*** Block opens ***

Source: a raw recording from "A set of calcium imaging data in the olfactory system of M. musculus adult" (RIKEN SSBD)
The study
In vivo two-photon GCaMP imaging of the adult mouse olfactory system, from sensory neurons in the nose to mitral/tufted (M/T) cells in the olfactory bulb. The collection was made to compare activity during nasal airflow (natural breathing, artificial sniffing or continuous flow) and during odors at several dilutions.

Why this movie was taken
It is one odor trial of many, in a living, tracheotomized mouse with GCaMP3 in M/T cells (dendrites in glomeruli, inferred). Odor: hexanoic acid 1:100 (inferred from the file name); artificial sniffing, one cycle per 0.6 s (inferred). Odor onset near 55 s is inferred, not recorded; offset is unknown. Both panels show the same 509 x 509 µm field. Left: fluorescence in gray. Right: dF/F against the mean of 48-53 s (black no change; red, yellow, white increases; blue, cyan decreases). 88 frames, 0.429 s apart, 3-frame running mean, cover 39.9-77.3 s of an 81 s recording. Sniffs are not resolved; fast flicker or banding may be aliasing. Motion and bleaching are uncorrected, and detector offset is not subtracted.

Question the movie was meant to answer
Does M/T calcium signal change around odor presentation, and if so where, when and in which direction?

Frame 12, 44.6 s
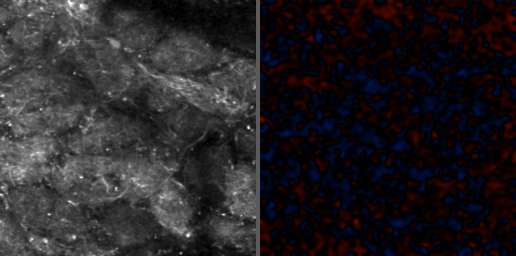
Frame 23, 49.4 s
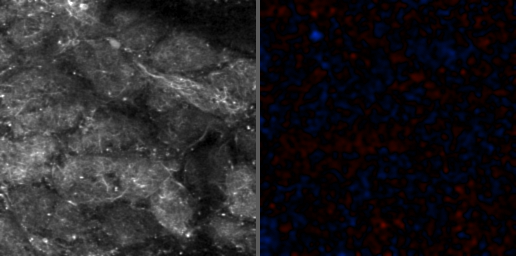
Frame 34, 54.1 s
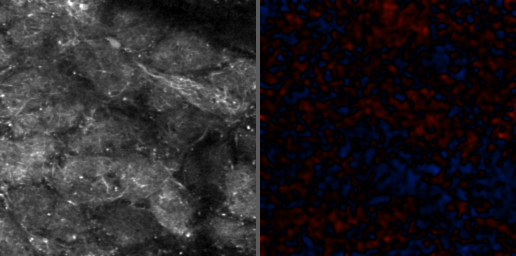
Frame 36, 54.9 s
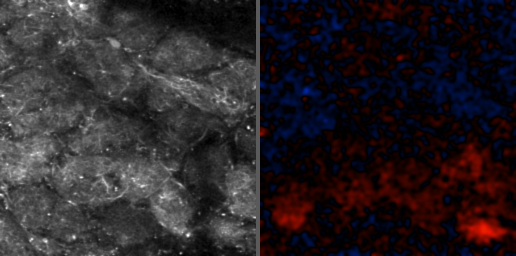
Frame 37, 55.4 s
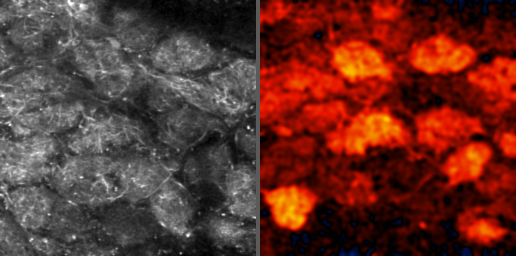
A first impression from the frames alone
Sites with visible airflow ripple before odor become off-responders afterwards. Seen: before odor, faint repeating rises recur over the bundle (near 40.3, 42.0, 43.8 and again 48.1 s) and the low-central glomerulus (near 41.2 and 42.5 s), and a dip at 53.7 s follows the bundle's fibres. During odor the low-central glomerulus and the bundle itself are weakly driven or suppressed. After 67.8 s both rise strongly, stay high to the end, and carry a ripple of about 1.5 s. Inference: the off-response may be an enlarged version of their own airflow-driven input, held down while odor was present. This bears directly on the study's airflow versus odor question, and the notes do not connect the pre-odor ripple with off-response identity. Only a few glomeruli are involved and the pre-odor ripple is near the noise.

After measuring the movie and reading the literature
Off-responding glomeruli mostly follow sniffs before odor
In one patch of one mouse's olfactory bulb, most glomeruli that stay bright after an odor ends were already pulsing with artificial sniffs beforehand, but only about half of the pulsing glomeruli show such an after-response, so the two are linked loosely and the cause is untested.

What speaks against the idea comes first. The test it needs, stopping airflow at odor end, cannot be run with these files. Only 14 of 26 region-trials with a clear pre-odor ripple have an off-response above 15%; ripple size does not rank off size over 21 regions (rho 0.34, p=0.13; 0.14 after merging neighbours); and ripple is stable over trials in which off size changes greatly. 'Held down during odor' fails: the ripple is larger during odor in 24 of 27 site-trials.

What holds is the ripple itself. Before odor, 3 of 3 trials of this field carry a sharp line near 0.66 Hz, where a 0.6 s sniff should alias, 4.1-7.7 times the neighbouring frequencies at the reader's sites. Its phase slides down the image as expected for 1.67 Hz sampled row by row, with the opposite sign to a true slow rhythm. It has glomerular outlines, and motion explains under 1% of it in the three sites tested. Averaging shrinks it about fivefold and cannot create it; the 1.5 s period is a sampling product. That it is mechanosensory, not odor trace in the air, is untested.

The bundle (+47 to +66%) and low-central glomerulus (+37 to +45%) stay above baseline after odor in 3 of 3 trials, but only the low-central site steps up at odor end each time. The bundle does so in 2 of 3, the tuft in none. Bundle and tuft were excited by odor, not suppressed.

The overlap is real but loose. 14 of 17 off region-trials lie at ripple sites, and only 3 of 37 non-ripple region-trials are off-responders. Top-ripple tiles are off-responding in 65% against 10% of cases, beyond a spatial shift null. Merged regions give exact p=0.017, though they were drawn after seeing the off map.

During odor the ripple comes earlier, by about 55-127 ms over plausible frequencies; afterwards its phase is nearer the pre-odor phase in 26 of 27 site-trials. It then scales with level, up where fluorescence stays high and down where it falls (r=0.89). Either a changed gain of airflow input or a tonic rise amplifying the ripple would do this; they are not separated.

Persistent off-responses in M/T glomeruli are known (PMC13066794), and glomerulus-specific airflow oscillation is credited to the likely, unread source paper. What may be new is only the loose overlap, in one field, one animal and one odor.

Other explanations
1) Post-odor excitation or disinhibition not carried by airflow; the ripple grows because a tonic rise raises neuronal or GCaMP3 gain. 35%. For: ripple follows level at all 9 sites, and the relation survives assumed detector offsets of 0.01 and 0.03 (r 0.91, 0.96). Against: right-edge site in movie 9 has unchanged level late in odor (+1%) but half the ripple, though odor and airflow inputs may interfere there. Not excluded.
2) Residual odorant or contaminated carrier air sampled each sniff. 20%. For: slow decay; PMC6597857 ascribes small post-odor transients to incomplete clearance. Against: most odor-driven glomeruli fall back within 1-2 s and off phase is nearer clean-air phase, 26 of 27. A pre-odor contaminant would give the same ripple and is not excluded.
3) Motion, vibration or banding: <3% as main cause.
4) Chance overlap of two sparse maps: few per cent within this field (merged p=0.017); open beyond it, as this is one field of one animal.

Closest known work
Nearest opened: PMC13066794, M/T glomerular dendrite imaging in mice; ON and OFF ensembles anticorrelated, OFF persistent. Same: long off-responses in a subset of M/T glomeruli. Differs: passages read do not relate OFF identity to airflow or sniff-locked baseline. Left as possibly new: only the loose overlap between pre-odor sniff-locked sites and off-sites, in one field.
PMC12506969 (opened in part): airflow processing in mouse bulb inhibitory network; cites Iwata 2017 and Wu 2017; no odor-off link in passages read.
PMC6597857 (opened): artificial inhalation; 9.5% of superficial tufted cells respond to clean air; no off versus clean-air comparison in passages read.
PMC3578271 (opened): juxtaglomerular OFF cells, rebound in 4 of 7 inhibited neurons; no airflow link in passages read; background spike rate overlaps between ON and INHIBITED cells.
PMC11908152 (opened): suppression across M/T glomeruli; no off-airflow link in passages read.
PMC6596515 (Wu 2017, id recalled from a reference list): not in the open collection. Patterson 2013 PNAS (odor afterimage): seen only as a reference in a check.

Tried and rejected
Motion: <1% of ripple variance. Real 0.66 Hz rhythm: wrong row-phase sign. Brightness confound: F0 vs off tile rho -0.01, partial ripple-off 0.26. Ripple predicting odor response: tile rho 0.01 onset, -0.16 late, n.s.. 'More ripple, larger off': not significant over regions and contradicted over trials. Ripple suppressed by odor: larger in 24 of 27. Exact phase return: depends on assumed frequency; for 0.660-0.666 Hz the off shift runs from +28 to -43 deg and the odor shift from -33 to -76 deg, so only the odor advance and the ordering are firm (ordering counted at 0.664 Hz). AC-level link due to the lower-right outlier: no, r=0.94 without it, but its points share sites and trials.
PROCESSING: the 3-frame mean shrinks the ripple and cannot create a narrow line with glomerular shape or row phase; sampling creates the apparent 1.5 s period. Display gamma was inverted; unknown detector offset biases dF/F but not the times.

*** Block closes ***

▶ _Exercise requirements_
Show all lines above holding the word "system".

▶ _Reply_
Source: a raw recording from "A set of calcium imaging data in the olfactory system of M. musculus adult" (RIKEN SSBD)
In vivo two-photon GCaMP imaging of the adult mouse olfactory system, from sensory neurons in the nose to mitral/tufted (M/T) cells in the olfactory bulb. The collection was made to compare activity during nasal airflow (natural breathing, artificial sniffing or continuous flow) and during odors at several dilutions.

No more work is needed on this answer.